As conclusion, let's take a look at how could construction sites look like in the distant future. If the robot companies manage to deliver what are they currently promising, the market will turn to them and the race for maximum efficiency will start. A the end, I think, we will get a set of universal robots, which could perform a multitude of tasks. I could also see closed system, in the style of the current software development (Apple), with one producer, one material, one working process.

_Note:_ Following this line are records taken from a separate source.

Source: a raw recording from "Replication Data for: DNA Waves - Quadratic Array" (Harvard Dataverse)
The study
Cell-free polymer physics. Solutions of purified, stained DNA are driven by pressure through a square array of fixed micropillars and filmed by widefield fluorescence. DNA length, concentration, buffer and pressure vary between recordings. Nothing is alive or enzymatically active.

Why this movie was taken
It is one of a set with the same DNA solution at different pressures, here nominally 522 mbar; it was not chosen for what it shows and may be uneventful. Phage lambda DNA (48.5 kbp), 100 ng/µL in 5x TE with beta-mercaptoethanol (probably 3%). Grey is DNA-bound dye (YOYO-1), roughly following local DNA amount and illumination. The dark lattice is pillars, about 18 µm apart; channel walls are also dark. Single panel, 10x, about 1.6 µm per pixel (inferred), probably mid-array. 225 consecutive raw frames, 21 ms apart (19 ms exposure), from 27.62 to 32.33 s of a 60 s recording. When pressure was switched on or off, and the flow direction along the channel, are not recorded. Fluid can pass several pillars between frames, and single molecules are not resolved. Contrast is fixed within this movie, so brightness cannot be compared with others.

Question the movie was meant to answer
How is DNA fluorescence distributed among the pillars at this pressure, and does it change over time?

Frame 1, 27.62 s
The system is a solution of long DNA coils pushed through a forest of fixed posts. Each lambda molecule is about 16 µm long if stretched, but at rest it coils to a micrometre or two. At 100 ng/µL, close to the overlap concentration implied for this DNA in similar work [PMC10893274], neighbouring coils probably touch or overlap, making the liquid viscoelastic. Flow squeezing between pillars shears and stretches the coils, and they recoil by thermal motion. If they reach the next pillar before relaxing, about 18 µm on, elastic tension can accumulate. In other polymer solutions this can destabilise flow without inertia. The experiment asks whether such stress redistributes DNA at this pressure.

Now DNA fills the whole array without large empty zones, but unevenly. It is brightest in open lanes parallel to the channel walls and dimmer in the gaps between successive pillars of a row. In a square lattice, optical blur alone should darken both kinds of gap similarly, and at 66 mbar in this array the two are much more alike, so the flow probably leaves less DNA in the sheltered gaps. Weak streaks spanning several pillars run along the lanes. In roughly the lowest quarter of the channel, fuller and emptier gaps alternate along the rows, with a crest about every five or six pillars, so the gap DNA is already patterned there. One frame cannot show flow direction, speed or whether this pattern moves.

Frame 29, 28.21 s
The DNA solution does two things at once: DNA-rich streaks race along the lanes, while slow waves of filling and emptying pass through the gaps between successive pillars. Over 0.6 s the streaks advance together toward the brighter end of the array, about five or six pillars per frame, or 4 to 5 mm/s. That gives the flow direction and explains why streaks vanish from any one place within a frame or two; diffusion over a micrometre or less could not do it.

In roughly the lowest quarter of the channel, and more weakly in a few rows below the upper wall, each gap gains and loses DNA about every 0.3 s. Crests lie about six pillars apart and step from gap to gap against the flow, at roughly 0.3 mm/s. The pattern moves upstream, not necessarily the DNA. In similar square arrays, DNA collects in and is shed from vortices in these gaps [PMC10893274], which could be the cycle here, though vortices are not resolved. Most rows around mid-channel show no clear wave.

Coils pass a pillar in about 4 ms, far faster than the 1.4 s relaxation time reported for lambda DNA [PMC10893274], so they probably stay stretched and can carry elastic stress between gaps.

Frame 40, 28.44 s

Universal robots will bring big savings in time, money and materials. Construction will get cheaper, and as construction gets cheaper, there will be more construction projects going on. This way also the cities and the built environment will be changing on a much faster pace. If there is a new need, cities can respond much faster than before. They can build up or tear down buildings, roads, infrastructure, in weeks time. This way our built environment will look much more like a living organism, removing dead stock, unused buildings, and placing what it needs on their space.

8. Conclusion

As conclusion, please take these key messages from my essay. Adoption of robotics will most probably be slow, because the AEC industry has to first solve its internal structural problems. Also robots need to be more industry-ready. Just in the 3D printing field there are 65 startups, which got 1 billion $ investment in 2018. There are some very interesting projects, like a robotic scaffolding company from in Münich making robotized scaffoldings, which will be financed by advertising.

Robots promise savings in 20% up to 70% range, which is a lot. There is a lot of potential and we are still looking for niches, where robots could perform better than current construction techniques. I would bet on prefabrication and infrastructure.

On the long run, with aging workforce, robots are inevitable.